As a quick follow-up, I just remembered CorrBijector makes posterior improper · Issue #228 · TuringLang/Bijectors.jl · GitHub, and it seems likely to me that its the cause of these problems. For LKJ(2, 1)
, there’s just 1 degree of freedom, but Bijectors will instead sample 4. 3 of those don’t appear in any log density term, so they’re completely unbounded on the reals. Let’s sample this with an explicit y
:
@model function LKJ_latent_bijector_test2()
y ~ filldist(Flat(), 2, 2)
U = Bijectors._inv_link_chol_lkj(y) # bijectors uses upper triangular factors
b = U[1, 2]
X = U'U
logJ = log1p(-b^2)
Turing.@addlogprob! logpdf(LKJ(2, 1), X) + logJ
end
julia> chns_bijector2 = sample(LKJ_latent_bijector_test2(), sampler, MCMCThreads(), ndraws, nchains)
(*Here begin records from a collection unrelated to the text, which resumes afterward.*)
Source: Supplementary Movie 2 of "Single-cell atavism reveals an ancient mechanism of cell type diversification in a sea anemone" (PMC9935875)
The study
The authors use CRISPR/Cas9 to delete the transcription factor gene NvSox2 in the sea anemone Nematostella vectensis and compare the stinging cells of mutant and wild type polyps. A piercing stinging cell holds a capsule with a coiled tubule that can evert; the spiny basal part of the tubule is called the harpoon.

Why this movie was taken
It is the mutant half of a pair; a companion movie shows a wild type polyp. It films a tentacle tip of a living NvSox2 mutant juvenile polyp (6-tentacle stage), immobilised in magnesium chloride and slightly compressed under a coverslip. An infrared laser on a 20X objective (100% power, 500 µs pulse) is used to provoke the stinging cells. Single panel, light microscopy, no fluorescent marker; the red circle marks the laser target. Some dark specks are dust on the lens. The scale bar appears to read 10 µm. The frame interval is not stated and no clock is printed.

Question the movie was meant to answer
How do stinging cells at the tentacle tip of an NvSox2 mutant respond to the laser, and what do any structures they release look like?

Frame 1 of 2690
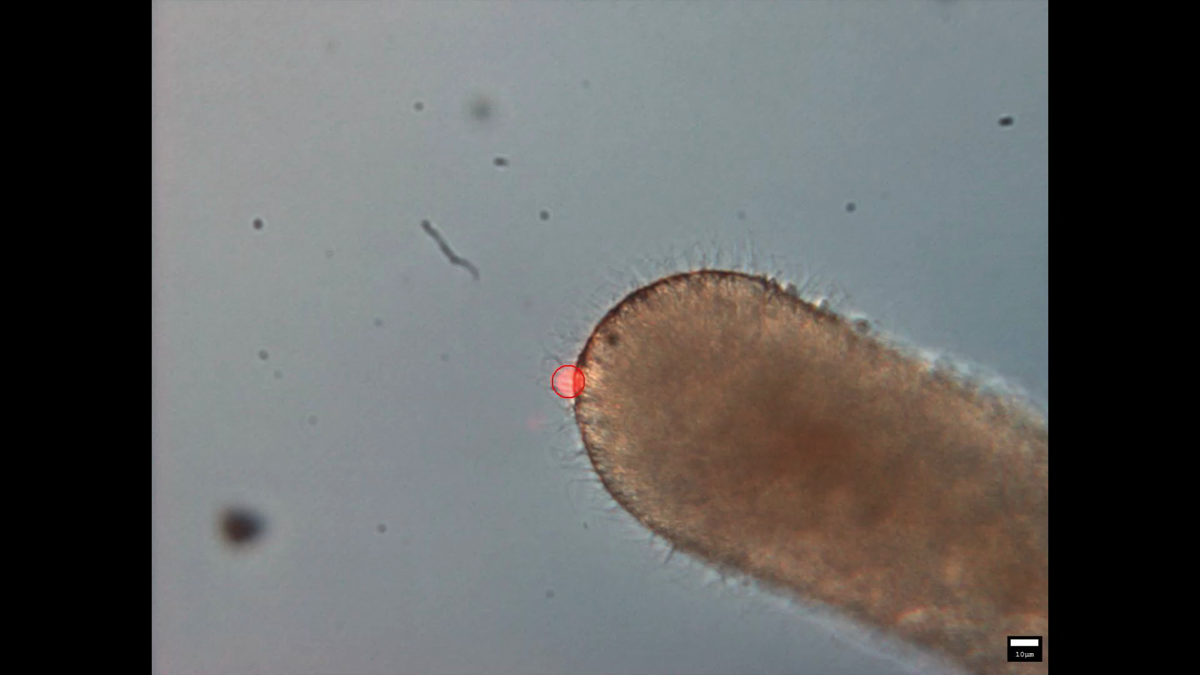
The tentacle tip of this NvSox2 mutant polyp is a stinging surface at rest. In *Nematostella*, the tentacle ectoderm is known to be packed with cnidocytes, both piercing nematocytes and ensnaring spirocytes, interspersed with sensory and supporting cells. Each cnidocyte holds a pressurised, secreted capsule with a tubule coiled inside. A trigger opens the capsule and the tubule turns inside out, in piercing types led by the spiny harpoon, faster than ordinary video can resolve.

The fine striations running perpendicular to the surface fit tall, closely packed ectodermal cells and elongated capsules, although capsule types cannot be told apart here without a label. The hair-like projections fringing the tip are probably cilia and sensory processes, some of them perhaps the cnidocytes' own mechanosensory apparatus. The darker core is probably gastrodermis seen through the thickness of the tentacle.

Magnesium chloride suppresses muscle contraction and neural signalling, so the laser should act as a local physical trigger, probably through heat or membrane disruption, rather than as a mimic of prey contact. Its target straddles the ectodermal edge, where apical ends of cnidocytes meet the water. The epithelium there is smooth and intact, with no clear everted tubule, so anything emerging later can be judged against this baseline. The test is whether cells lacking NvSox2 can fire, and what kind of tubule they release.

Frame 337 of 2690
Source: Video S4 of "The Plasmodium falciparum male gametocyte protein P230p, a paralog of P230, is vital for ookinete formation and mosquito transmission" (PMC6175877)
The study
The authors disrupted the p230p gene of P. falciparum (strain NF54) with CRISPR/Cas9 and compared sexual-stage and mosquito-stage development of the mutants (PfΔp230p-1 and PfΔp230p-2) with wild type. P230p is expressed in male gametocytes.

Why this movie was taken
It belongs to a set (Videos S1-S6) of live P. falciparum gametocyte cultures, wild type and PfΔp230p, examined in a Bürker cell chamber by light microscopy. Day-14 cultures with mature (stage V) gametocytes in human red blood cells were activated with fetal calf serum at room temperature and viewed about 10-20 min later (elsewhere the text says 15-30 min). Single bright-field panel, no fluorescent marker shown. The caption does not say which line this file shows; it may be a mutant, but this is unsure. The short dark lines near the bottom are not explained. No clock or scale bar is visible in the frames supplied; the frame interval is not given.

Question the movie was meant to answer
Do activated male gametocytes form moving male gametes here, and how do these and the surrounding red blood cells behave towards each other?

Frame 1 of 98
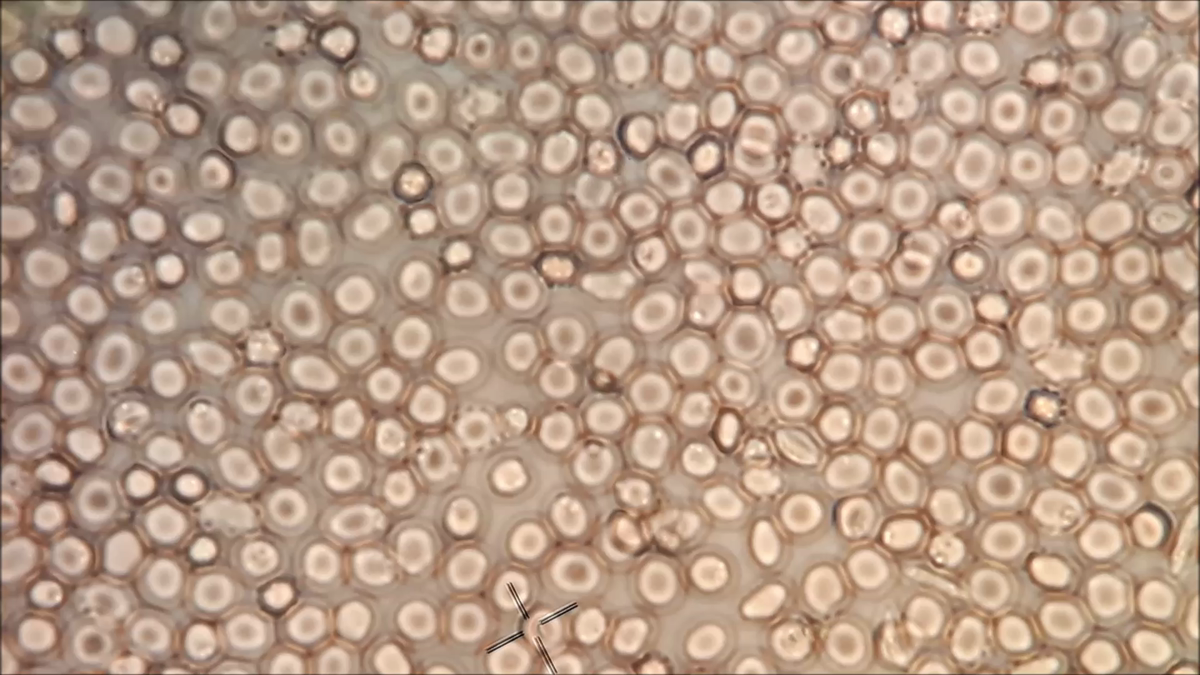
The system is a Plasmodium falciparum gametocyte culture making the switch that normally follows a mosquito's blood meal. Mature male and female gametocytes lie dormant inside human red cells until cooling and serum activate them. From other work, activation raises cGMP and calcium in the male, which then replicates its DNA three times, assembles axonemes in its cytoplasm, leaves its red cell and releases up to eight whip-like gametes (exflagellation). Their beating drags nearby erythrocytes, and wild-type gametes also stick to them, forming clusters called exflagellation centres. The 6-cysteine surface proteins of male gametes help with this adhesion, so the test here is whether motility and red-cell binding occur together or come apart.

At this moment, uninfected erythrocytes dominate, settled as a loose single layer of discs with dimpled centres. Some have crenated into spiky spheres, probably from stress in an old culture. Several rounded, granular cells could be activated parasites with haemozoin, and a few slender bodies, including one at the edge of the close-up, could be gametocytes that have not rounded up, but without a marker neither is certain. No obvious rosette of red cells has formed around a parasite; a single still cannot show whether any flagella are beating.

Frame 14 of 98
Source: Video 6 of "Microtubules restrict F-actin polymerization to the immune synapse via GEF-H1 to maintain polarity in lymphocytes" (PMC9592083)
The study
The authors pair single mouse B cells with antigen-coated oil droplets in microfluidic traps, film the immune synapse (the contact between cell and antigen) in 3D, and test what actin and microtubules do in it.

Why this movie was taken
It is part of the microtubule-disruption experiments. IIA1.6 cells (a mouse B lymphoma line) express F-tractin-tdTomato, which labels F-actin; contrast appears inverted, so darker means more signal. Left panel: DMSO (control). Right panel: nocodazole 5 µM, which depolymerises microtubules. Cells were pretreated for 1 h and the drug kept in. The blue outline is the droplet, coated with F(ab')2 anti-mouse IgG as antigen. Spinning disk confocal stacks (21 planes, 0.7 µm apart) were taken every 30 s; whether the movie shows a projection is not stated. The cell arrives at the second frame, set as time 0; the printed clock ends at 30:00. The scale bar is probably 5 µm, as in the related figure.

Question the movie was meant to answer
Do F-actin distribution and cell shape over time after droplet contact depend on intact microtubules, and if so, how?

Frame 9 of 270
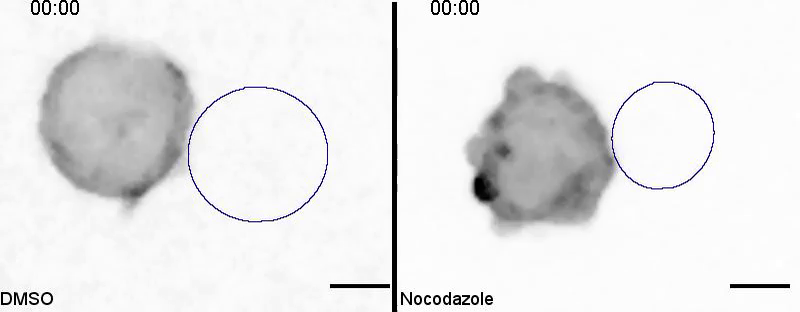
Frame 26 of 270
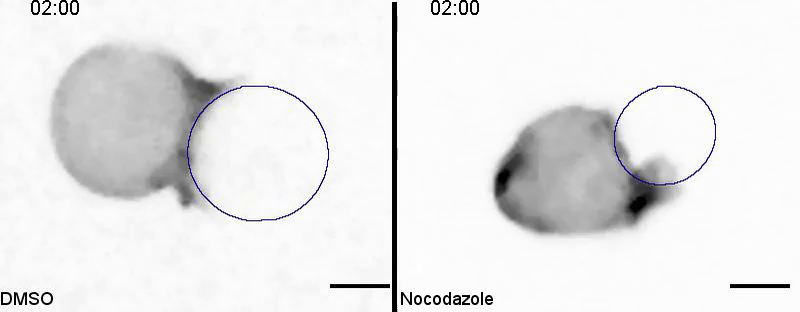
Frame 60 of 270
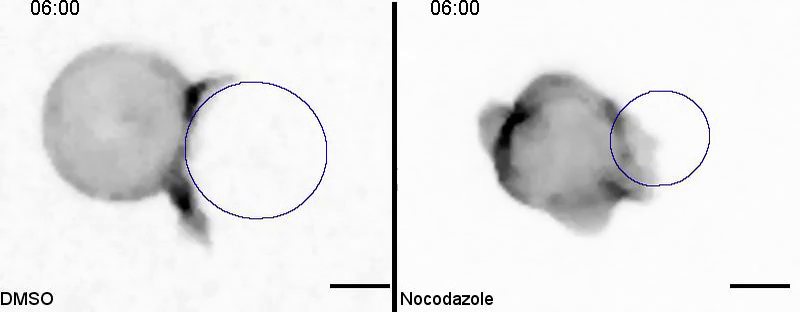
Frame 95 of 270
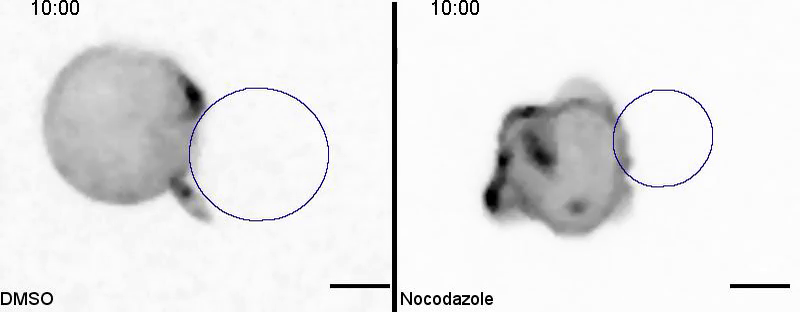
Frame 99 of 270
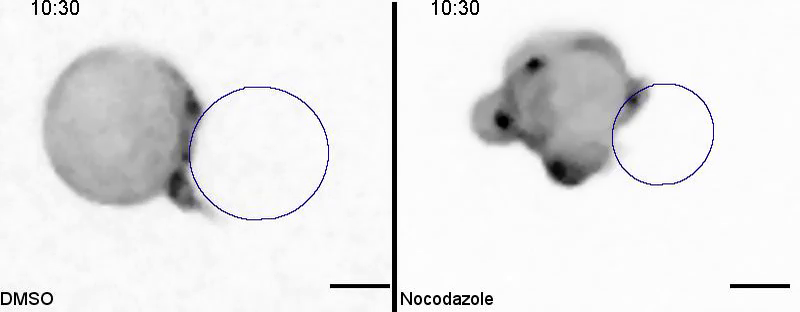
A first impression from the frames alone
The phenotype comes in phases: lumpy on arrival, calmer and antigen-engaged for about 5 min, then taken over by blebbing. Seen: the cell arrives with several blebs (00:00). From 01:00 to 05:30 it is smoother, has F-actin at both contact edges, and from 02:30 lays a pale extension over the droplet. Rear lobes then grow, the extension withdraws by 07:30, and large multi-lobed shapes dominate from about 10:00. The summary's near-contact share of F-tractin signal falls from 30% before 07:00 to 4% afterwards. Microtubules should already be lost after 1 h of drug, so their loss alone does not predict a calm interval or its timing. Inference: receptor signalling, perhaps Rac/Arp2/3, briefly restrains RhoA contractility, which escapes as early signalling fades. Alternatives are recovery from the stress of loading, a drop in adhesion, cumulative light damage, or chance in one cell.

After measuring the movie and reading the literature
Drug-treated B cell grips antigen, then lets go
In one B cell without microtubules, actin gathers at the antigen droplet, fades there by about seven minutes, and the cell's shape becomes more restless; neither of two other drug-treated cells measured shows the same sequence.

The claim is that a B cell without microtubules passes through timed phases: lumpy, calm and engaged, then blebbing. It rests on one cell; 0 of 2 other measured microtubule-depleted cells repeat it. The tests needed for its cause (more aligned cells, BSA droplets with drug, RhoA or Rac sensors, light-dose control) cannot be run here.

Part is real. In the Video 6 nocodazole cell, bright F-tractin collects at the droplet and a pale sheet spreads over it from about 2 min. Its bright share near the droplet peaks at 0.56 at 3 min, slides down, and averages 0.33 before and 0.04 after 7 min; the sheet mostly goes at 7.5 min. As a share of all cell signal the fall is milder, 0.24 to 0.13. Around 6 min the outline becomes more restless, 0.14 to 0.26 shape change per 30 s, against about 0.1 in DMSO, which itself rises slightly.

The phases of blebbing are weaker. Solidity is equal at arrival and in the 'calm' period (0.942), then about 0.92. The protruding fraction shows no significant switch. Rear lobes appear at 01:00, 03:30 and 04:30.

Other cells differ. Video 8's nocodazole cell, which also overexpresses RhoA WT, blebs from its first image, has little contact actin until late, and becomes steadier. The Fig 6F siCtrl nocodazole cell is multi-lobed at 5 min. Video 9's nocodazole + p-nitroBlebbistatin cell loses early contact actin, mostly by 1.5 min, does not bleb, and becomes slightly more restless from 9.5 min. So contact actin is lost in 2 of 3 measured cells, at different times; the calm interval is in 1 of 3.

Fading receptor signalling fits poorly: mean diacylglycerol reporter stays above control to 30 min in nocodazole (Fig 5K). That is not a Rac or RhoA measurement, so the idea is unsupported, not disproved. Simpler, though inferred, is overlap of the normal early actin burst, peaking at about 3 min in untreated cells, with RhoA-driven deformation that fluctuates throughout. Fig 5L's preserved synaptic pattern warns against assuming contact actin is generally lost.

The paper shows this same cell at four times (Fig 5D) and proposes that microtubules maintain the synapse, but the figures opened give one value per cell; Fig 7G plots a gradual aspect-ratio rise with blebbistatin present. RhoA/ROCK blebbing with unstable protrusions under nocodazole is known in T cells (PMC2808253). What remains new is the timing in one cell.

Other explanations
(a) Receptor signalling (Rac/Arp2/3) briefly restrains RhoA, then fades (first reader), about 7%. For: timing relative to contact in one cell. Against: mean DAG enrichment in nocodazole (N = 4;6 cells) is sustained and higher than DMSO to 30 min (Fig 5K; text). Video 8's nocodazole cell blebs from its first image with no lull; Fig 6F siCtrl nocodazole cell is strongly lobed at 5 min. DAG is not a Rac or RhoA readout, so not excluded.
(b) Chance fluctuation in one cell, about 20%. For: no significant split in bleb fraction; quiet stretch is about 6 time points (3-5.5 min); other cells differ. Against: contact loss is large and lasting.
(c) Cumulative light damage, about 5%. Against: the DMSO cell stays round over the same 30 min (identical light not stated); Video 8 nocodazole cell becomes calmer under imaging. No dose control.
(d) Recovery from loading stress explaining arrival blebs, about 5%. For: a RhoA WT DMSO cell is lumpy at 0 and round at 5 min (Fig 7-supp 1A; solidity 0.952 to 0.978). Nocodazole with a BSA droplet is not shown.
(e) Focus, cropping or display artefact, about 3%: no sign; repeated frames are playback padding.

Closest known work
Nearest: PMC9592083 (source, opened): same cell, same deformation, RhoA/GEF-H1 cause. Left as new: only the timing of contact-actin loss in this one cell.
PMC2808253 (opened): nocodazole T cells bleb through RhoA/ROCK, lack stable lamellipodia and uropods, form protrusions that soon retract; no antigen contact, no contact-aligned phases.
PMC10715734 and PMC9047714 (search openings only): B cells spread on antigen then contract; similar order, different perturbations and geometry.
PMC7028084 (opening only): partial Arp2/3 loss triggers T-cell blebbing; general lead, not a test of this.

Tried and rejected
Solidity and opening-based bleb fraction as phase markers: they do not separate arrival from the 'calm' period, and contact ruffles lower solidity in DMSO. Segmentation failed on two faint panels (Video 7 control 1, areas 14-26 µm2; Video 8 RhoA DN nocodazole, solidity about 0.5); numbers discarded. RhoA CA cells (Video 7) give no common timing: one lobed from the start, one becomes pear-shaped and stays so. Video 8 nocodazole cell overexpresses RhoA WT and Video 9 has p-nitroBlebbistatin, so neither is an exact repeat. Videos 5 and 11 viewed only. No source-data tables to re-plot other nocodazole cells.

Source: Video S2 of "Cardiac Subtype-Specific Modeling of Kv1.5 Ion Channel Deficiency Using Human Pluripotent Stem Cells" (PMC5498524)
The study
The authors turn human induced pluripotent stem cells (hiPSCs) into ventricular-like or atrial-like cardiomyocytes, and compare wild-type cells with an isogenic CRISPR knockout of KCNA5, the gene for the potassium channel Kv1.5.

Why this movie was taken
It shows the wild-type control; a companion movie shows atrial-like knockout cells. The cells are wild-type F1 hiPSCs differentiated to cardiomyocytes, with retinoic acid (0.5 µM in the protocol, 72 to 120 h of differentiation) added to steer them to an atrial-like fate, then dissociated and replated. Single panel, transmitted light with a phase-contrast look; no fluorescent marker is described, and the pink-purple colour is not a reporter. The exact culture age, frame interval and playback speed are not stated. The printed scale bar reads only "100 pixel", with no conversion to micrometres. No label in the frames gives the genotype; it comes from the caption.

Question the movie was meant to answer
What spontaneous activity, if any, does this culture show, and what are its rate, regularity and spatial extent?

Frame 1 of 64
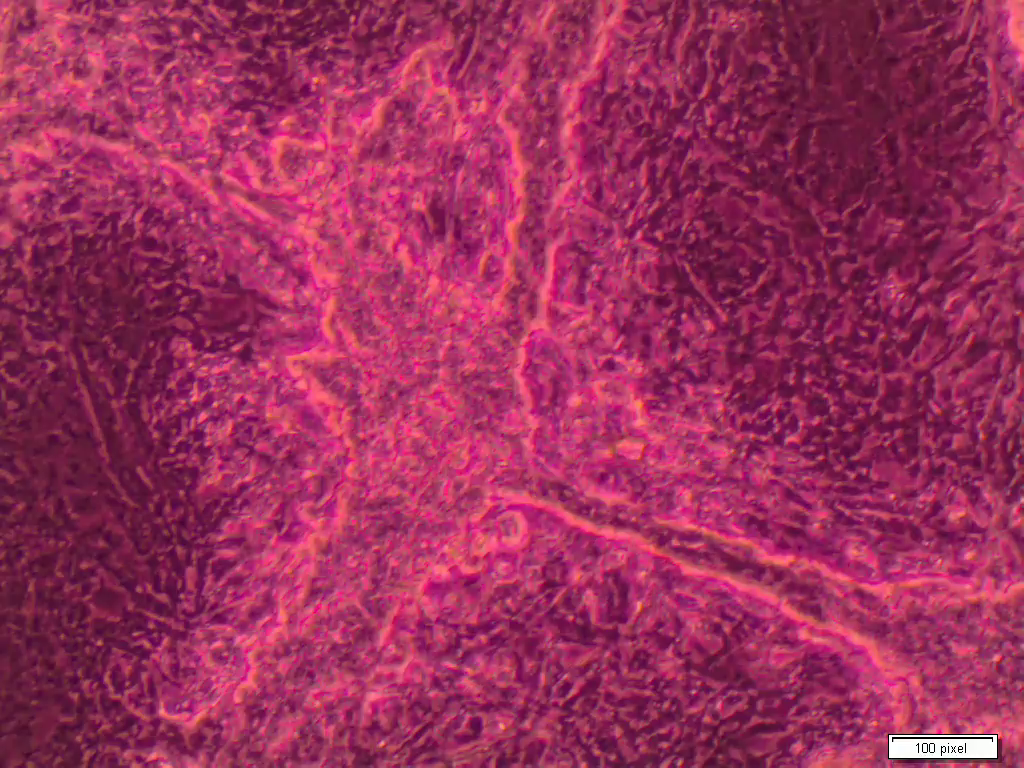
The wild-type cells have organised into a confluent, multilayered tissue: a thick central mass, with an upper lobe and a broad lower arm, sends out cords edged by strong phase halos, and two of these cords lead to further thick tissue at the borders of the field. Thinner sheets of crowded, often elongated cells fill the spaces between. The thick tissue is probably cardiomyocyte-rich and compacted after replating, with the sheets perhaps containing more stromal-like cells, but phase contrast alone cannot identify either.

From other work, hiPSC-cardiomyocytes beat without a stimulus because they are immature: little inward-rectifier current (IK1) holds them at rest (PMC5618522), so funny current and probably calcium release from the sarcoplasmic reticulum can drift the membrane to threshold. Each action potential admits calcium through L-type channels, triggers further release and shortens the sarcomeres, while gap junctions pass the excitation on. Retinoic acid during differentiation raises atrial genes, including KCNA5 (PMC6294072). Its channel, Kv1.5, carries the ultra-rapid potassium current IKur, which speeds early repolarisation and holds down the plateau; its effect on total action potential duration varies, since blocking it in healthy human atrium even shortens late repolarisation (PMC3940943). This intact control gives the baseline against which the knockout's beating can be judged.

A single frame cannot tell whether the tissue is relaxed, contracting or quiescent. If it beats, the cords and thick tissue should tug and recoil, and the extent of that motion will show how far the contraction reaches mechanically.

Chains MCMC chain (1000×16×4 Array{Float64, 3}):
Iterations = 1001:1:2000
Number of chains = 4
Samples per chain = 1000
Wall duration = 19.43 seconds
Compute duration = 67.24 seconds
parameters = y[1,1], y[2,1], y[1,2], y[2,2]
internals = lp, n_steps, is_accept, acceptance_rate, log_density, hamiltonian_energy, hamiltonian_energy_error, max_hamiltonian_energy_error, tree_depth, numerical_error, step_size, nom_step_size
Summary Statistics
parameters mean std naive_se mcse ess rhat ess_per_sec
Symbol Float64 Float64 Float64 Float64 Float64 Float64 Float64
y[1,1] -11147904746169815040.0000 103813424022984933376.0000 1641434358067363072.0000 13068514454427486208.0000 8.5923 3.5233 0.1278
y[2,1] -5848611813323702272.0000 56976721607190446080.0000 900881069440256640.0000 6841438468043346944.0000 10.2138 1.9909 0.1519
y[1,2] 0.0226 0.8944 0.0141 0.0136 3895.7260 1.0001 57.9342
y[2,2] 4836710533717538816.0000 28310642859682942976.0000 447630567300904064.0000 3509525907373429760.0000 10.7624 1.6892 0.1601
Quantiles
parameters 2.5% 25.0% 50.0% 75.0% 97.5%
Symbol Float64 Float64 Float64 Float64 Float64
y[1,1] -248511673432142577664.0000 -12349585123783217152.0000 5015527916168183808.0000 26492620967308754944.0000 188906933481250881536.0000
y[2,1] -129198750965275377664.0000 -43501092142952873984.0000 -360217999869619840.0000 27753645829781962752.0000 114326851817075408896.0000
y[1,2] -1.8147 -0.5439 0.0171 0.5837 1.8161
y[2,2] -38932511857583849472.0000 -7583069140425722880.0000 962254295777056512.0000 12060787746128771072.0000 101517804871764230144.0000
julia> chns_bijector2[:numerical_error] |> sum
29.0
So we can see how the unconstrained parameters explode, and we see a similar amount of post-warmup numerical error as with the original model.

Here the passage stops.